[Exercise details]: Below are records. Copy every line with "IPTG" in it.

[Opening Supplied material section]

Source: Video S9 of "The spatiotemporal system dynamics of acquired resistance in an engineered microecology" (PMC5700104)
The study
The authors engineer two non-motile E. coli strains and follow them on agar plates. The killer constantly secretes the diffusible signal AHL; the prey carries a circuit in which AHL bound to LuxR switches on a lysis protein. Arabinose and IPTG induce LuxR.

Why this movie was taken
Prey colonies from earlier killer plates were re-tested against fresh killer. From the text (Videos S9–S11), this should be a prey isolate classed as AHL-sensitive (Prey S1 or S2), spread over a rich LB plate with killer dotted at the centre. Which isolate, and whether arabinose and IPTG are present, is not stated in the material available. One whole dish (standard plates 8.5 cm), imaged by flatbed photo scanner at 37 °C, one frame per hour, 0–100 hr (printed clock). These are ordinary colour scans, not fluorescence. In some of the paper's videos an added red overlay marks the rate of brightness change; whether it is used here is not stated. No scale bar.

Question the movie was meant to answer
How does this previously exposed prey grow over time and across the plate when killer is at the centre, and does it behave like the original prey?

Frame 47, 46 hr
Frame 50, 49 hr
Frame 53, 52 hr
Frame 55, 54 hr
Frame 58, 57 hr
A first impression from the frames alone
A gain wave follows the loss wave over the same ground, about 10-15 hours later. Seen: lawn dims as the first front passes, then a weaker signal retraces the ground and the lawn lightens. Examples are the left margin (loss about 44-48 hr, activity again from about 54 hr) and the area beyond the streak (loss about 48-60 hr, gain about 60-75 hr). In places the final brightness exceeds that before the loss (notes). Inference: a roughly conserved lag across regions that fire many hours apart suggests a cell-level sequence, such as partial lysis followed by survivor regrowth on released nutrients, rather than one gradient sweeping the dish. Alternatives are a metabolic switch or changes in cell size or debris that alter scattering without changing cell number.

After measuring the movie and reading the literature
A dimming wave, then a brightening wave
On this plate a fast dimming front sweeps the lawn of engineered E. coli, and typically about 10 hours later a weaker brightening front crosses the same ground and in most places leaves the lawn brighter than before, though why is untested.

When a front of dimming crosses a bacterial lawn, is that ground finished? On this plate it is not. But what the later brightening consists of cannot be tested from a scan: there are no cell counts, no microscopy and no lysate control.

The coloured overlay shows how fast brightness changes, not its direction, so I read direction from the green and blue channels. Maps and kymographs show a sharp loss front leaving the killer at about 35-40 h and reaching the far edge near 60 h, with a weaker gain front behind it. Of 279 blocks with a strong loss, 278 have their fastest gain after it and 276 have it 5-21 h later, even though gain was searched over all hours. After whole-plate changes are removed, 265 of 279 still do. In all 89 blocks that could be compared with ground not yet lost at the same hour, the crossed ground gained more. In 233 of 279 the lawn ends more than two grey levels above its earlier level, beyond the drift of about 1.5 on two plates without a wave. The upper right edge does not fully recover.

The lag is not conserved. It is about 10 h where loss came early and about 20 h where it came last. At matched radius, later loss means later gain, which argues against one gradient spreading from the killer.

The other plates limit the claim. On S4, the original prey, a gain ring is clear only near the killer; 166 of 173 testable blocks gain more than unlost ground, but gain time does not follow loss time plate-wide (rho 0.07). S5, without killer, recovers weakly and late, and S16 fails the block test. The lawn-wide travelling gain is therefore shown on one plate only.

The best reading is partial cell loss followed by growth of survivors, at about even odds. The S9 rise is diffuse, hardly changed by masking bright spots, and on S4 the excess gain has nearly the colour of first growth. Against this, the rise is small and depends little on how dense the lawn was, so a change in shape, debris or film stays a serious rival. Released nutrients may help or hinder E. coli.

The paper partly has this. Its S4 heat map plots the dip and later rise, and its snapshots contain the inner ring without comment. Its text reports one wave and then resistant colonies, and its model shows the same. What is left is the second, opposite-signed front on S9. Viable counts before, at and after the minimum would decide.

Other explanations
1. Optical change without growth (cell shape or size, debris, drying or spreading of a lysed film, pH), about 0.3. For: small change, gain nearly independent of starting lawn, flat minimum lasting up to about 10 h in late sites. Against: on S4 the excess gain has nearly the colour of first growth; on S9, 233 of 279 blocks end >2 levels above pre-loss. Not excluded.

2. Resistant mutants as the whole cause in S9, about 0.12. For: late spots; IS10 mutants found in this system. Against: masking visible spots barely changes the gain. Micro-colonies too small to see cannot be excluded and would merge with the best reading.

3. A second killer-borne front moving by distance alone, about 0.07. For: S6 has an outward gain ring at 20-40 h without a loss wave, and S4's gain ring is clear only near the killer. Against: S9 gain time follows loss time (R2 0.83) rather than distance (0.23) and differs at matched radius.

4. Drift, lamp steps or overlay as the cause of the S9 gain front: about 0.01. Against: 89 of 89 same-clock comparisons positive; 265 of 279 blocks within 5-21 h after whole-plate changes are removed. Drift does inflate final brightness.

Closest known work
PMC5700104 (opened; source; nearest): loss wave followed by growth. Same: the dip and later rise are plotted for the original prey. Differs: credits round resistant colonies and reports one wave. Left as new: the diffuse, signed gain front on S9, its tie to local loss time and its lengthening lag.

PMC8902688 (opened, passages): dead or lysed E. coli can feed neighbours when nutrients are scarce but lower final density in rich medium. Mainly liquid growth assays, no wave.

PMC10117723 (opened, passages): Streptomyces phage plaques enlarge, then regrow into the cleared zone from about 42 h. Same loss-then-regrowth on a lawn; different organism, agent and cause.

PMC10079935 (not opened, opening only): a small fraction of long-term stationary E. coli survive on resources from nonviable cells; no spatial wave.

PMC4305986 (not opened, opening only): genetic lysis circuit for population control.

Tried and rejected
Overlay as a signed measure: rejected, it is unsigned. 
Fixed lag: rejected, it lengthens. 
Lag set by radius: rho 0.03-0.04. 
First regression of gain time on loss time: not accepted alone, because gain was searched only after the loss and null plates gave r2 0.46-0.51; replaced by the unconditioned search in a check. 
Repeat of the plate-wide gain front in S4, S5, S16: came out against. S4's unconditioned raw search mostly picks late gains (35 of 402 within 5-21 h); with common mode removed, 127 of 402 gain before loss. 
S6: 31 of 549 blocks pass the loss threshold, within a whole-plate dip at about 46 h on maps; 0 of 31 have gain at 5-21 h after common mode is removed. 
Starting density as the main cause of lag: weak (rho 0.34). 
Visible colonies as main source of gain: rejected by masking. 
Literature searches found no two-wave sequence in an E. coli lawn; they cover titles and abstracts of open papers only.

[Closing Supplied material section]

[Exercise solution]:
The authors engineer two non-motile E. coli strains and follow them on agar plates. The killer constantly secretes the diffusible signal AHL; the prey carries a circuit in which AHL bound to LuxR switches on a lysis protein. Arabinose and IPTG induce LuxR.
Prey colonies from earlier killer plates were re-tested against fresh killer. From the text (Videos S9–S11), this should be a prey isolate classed as AHL-sensitive (Prey S1 or S2), spread over a rich LB plate with killer dotted at the centre. Which isolate, and whether arabinose and IPTG are present, is not stated in the material available. One whole dish (standard plates 8.5 cm), imaged by flatbed photo scanner at 37 °C, one frame per hour, 0–100 hr (printed clock). These are ordinary colour scans, not fluorescence. In some of the paper's videos an added red overlay marks the rate of brightness change; whether it is used here is not stated. No scale bar.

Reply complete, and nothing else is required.